Pull out each line of the records holding the string "high".

-- Opening Marker --

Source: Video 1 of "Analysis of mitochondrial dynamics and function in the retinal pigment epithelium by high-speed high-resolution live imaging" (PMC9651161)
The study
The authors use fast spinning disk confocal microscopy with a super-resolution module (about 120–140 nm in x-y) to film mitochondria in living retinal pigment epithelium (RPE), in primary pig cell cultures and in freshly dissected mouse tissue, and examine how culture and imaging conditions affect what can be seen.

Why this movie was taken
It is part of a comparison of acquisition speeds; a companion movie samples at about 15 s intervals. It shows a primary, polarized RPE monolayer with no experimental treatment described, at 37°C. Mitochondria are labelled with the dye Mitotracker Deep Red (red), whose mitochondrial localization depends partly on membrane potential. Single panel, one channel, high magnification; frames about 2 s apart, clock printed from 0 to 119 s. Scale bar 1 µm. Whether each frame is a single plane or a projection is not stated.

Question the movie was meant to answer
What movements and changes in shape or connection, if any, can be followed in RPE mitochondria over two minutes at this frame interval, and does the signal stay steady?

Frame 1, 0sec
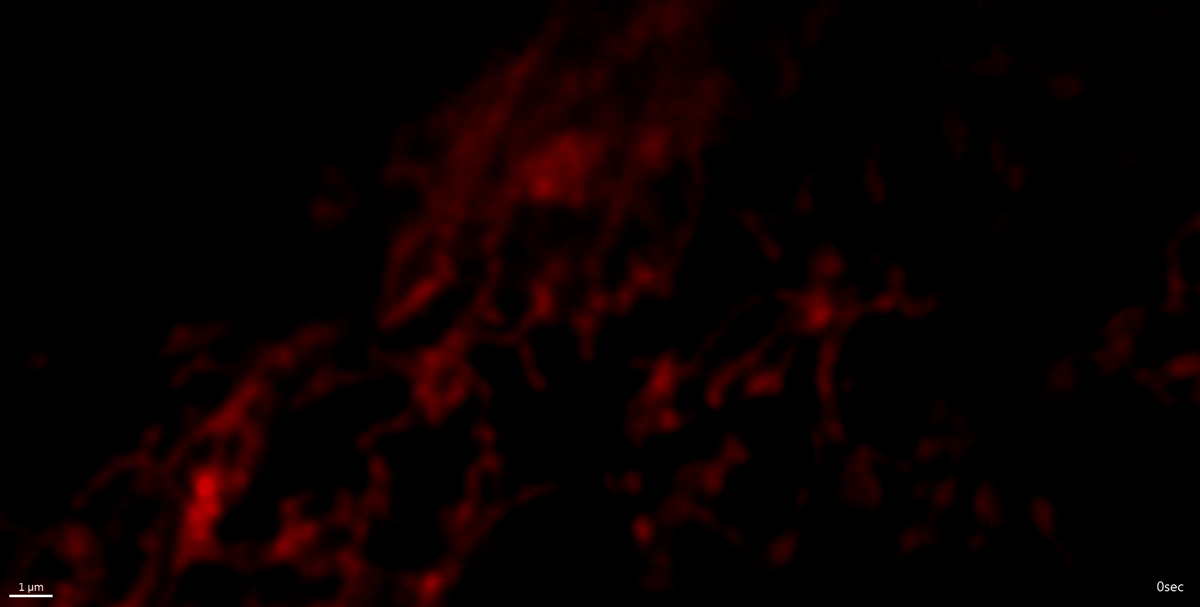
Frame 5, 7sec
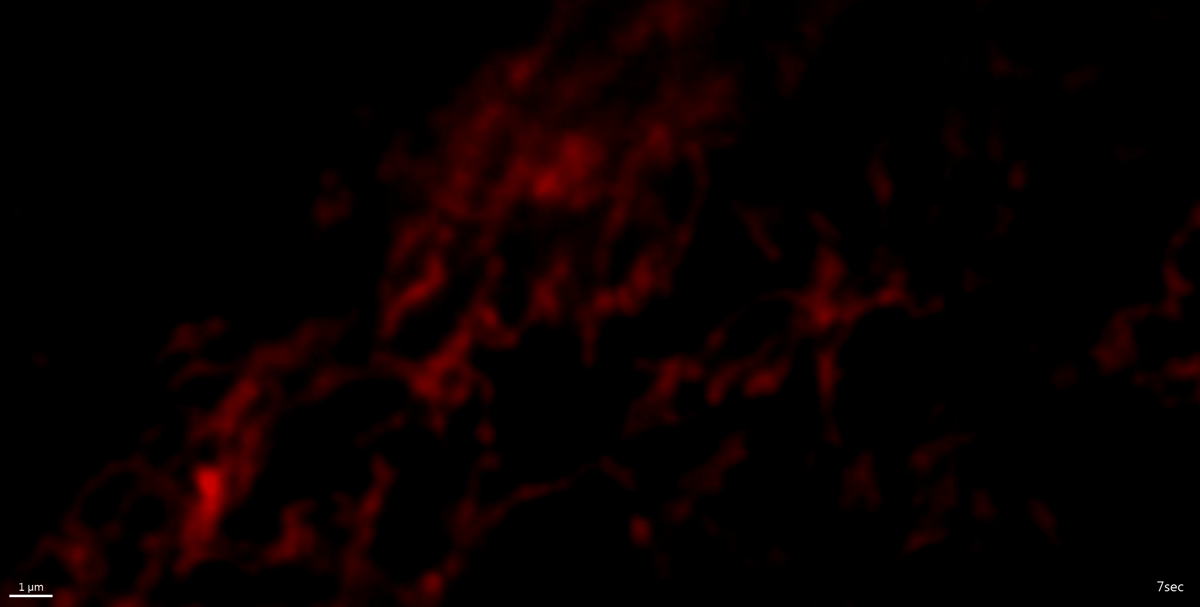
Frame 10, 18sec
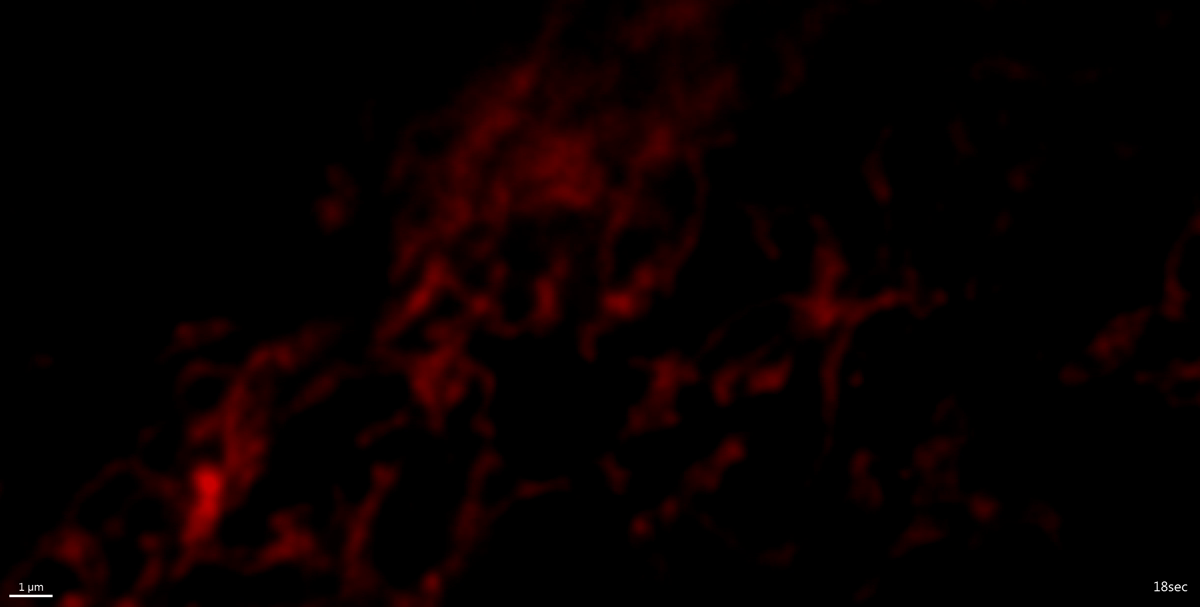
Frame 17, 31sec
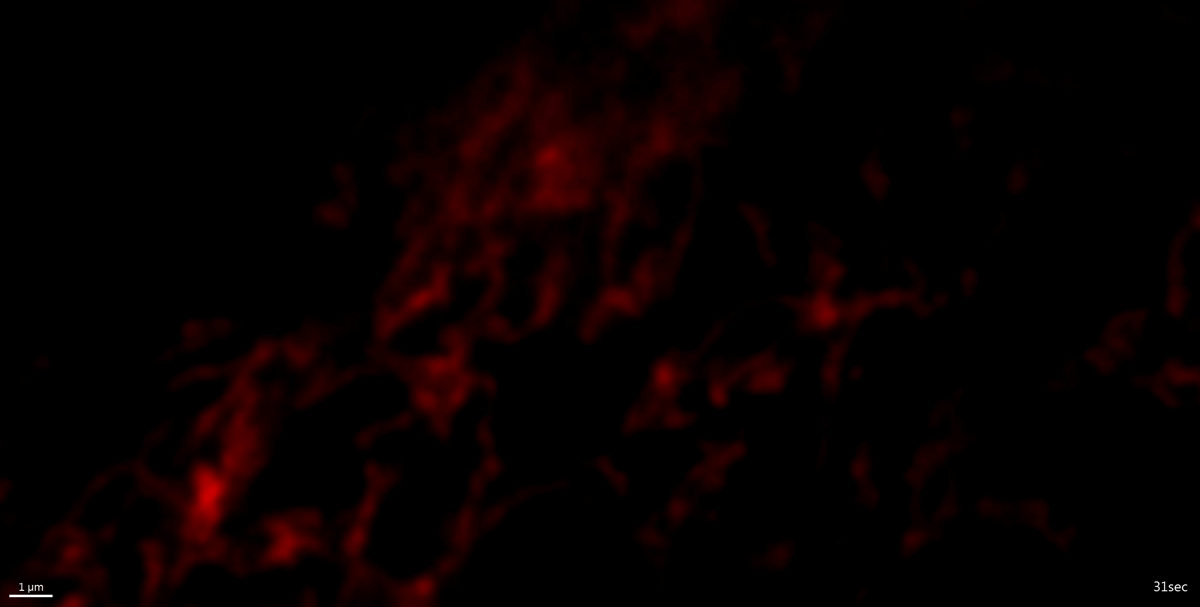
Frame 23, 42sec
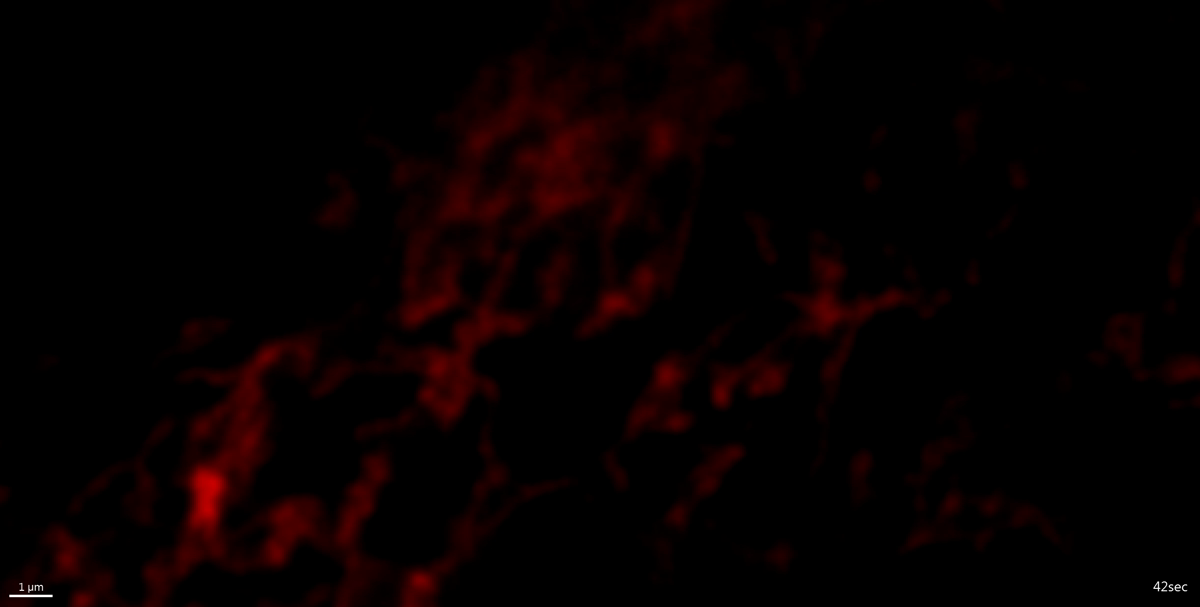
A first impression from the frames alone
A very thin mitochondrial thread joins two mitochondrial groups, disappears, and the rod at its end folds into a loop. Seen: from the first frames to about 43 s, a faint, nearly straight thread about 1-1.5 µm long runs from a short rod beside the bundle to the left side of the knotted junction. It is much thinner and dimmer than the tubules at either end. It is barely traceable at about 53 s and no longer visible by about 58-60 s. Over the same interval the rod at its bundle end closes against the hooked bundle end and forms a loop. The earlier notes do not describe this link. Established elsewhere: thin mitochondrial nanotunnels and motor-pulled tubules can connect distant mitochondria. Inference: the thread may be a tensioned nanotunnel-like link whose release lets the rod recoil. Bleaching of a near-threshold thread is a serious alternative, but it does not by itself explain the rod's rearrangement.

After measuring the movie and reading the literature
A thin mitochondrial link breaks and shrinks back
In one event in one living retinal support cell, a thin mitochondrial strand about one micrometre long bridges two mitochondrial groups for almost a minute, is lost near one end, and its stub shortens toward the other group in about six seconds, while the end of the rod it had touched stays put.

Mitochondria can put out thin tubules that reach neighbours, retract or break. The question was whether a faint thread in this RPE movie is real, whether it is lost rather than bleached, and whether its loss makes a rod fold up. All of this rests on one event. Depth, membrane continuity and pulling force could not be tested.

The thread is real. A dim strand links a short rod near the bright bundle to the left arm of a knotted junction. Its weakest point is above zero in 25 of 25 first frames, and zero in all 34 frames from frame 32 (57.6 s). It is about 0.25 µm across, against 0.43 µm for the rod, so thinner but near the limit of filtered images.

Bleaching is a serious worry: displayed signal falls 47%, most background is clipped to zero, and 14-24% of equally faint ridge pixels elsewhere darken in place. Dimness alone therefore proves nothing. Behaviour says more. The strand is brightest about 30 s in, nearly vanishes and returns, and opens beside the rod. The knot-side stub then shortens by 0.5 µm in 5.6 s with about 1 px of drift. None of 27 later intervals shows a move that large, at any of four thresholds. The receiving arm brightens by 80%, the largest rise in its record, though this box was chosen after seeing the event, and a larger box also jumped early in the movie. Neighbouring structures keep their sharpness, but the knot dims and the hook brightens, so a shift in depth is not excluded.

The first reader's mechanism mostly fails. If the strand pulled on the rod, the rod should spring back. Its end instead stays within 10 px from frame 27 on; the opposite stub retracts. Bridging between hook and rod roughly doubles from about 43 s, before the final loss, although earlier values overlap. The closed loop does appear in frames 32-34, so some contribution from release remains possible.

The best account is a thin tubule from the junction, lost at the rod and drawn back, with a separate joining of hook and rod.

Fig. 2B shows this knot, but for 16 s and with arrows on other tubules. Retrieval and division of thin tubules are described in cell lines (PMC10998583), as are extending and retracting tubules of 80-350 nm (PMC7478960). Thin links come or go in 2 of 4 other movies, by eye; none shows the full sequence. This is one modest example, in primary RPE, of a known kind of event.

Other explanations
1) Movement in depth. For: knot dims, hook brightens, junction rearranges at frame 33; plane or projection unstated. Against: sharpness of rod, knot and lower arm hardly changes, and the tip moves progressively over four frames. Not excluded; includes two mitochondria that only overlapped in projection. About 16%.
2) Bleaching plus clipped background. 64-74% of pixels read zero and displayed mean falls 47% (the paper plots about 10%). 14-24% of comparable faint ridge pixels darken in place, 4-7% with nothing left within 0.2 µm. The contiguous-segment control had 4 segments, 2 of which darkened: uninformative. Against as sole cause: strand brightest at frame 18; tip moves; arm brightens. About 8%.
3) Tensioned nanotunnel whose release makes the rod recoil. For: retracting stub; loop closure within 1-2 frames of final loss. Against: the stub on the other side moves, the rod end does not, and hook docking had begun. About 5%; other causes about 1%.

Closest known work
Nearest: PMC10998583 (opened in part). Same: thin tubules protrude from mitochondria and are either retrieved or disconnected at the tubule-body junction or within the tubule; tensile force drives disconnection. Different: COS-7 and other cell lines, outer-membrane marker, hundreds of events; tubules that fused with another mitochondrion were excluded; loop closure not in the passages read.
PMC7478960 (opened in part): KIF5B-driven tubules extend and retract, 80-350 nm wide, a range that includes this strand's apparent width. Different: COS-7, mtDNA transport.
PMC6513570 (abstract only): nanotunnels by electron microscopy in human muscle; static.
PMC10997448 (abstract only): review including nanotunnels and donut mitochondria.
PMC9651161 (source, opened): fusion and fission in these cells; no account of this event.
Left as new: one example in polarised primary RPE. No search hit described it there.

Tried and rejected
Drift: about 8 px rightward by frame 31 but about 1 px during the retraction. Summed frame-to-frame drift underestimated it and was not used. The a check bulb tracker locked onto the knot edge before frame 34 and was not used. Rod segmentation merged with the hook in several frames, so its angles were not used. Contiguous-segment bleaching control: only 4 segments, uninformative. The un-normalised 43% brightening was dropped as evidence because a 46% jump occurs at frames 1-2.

-- Closing Marker --

> TASK OUTPUT:
Source: Video 1 of "Analysis of mitochondrial dynamics and function in the retinal pigment epithelium by high-speed high-resolution live imaging" (PMC9651161)
It is part of a comparison of acquisition speeds; a companion movie samples at about 15 s intervals. It shows a primary, polarized RPE monolayer with no experimental treatment described, at 37°C. Mitochondria are labelled with the dye Mitotracker Deep Red (red), whose mitochondrial localization depends partly on membrane potential. Single panel, one channel, high magnification; frames about 2 s apart, clock printed from 0 to 119 s. Scale bar 1 µm. Whether each frame is a single plane or a projection is not stated.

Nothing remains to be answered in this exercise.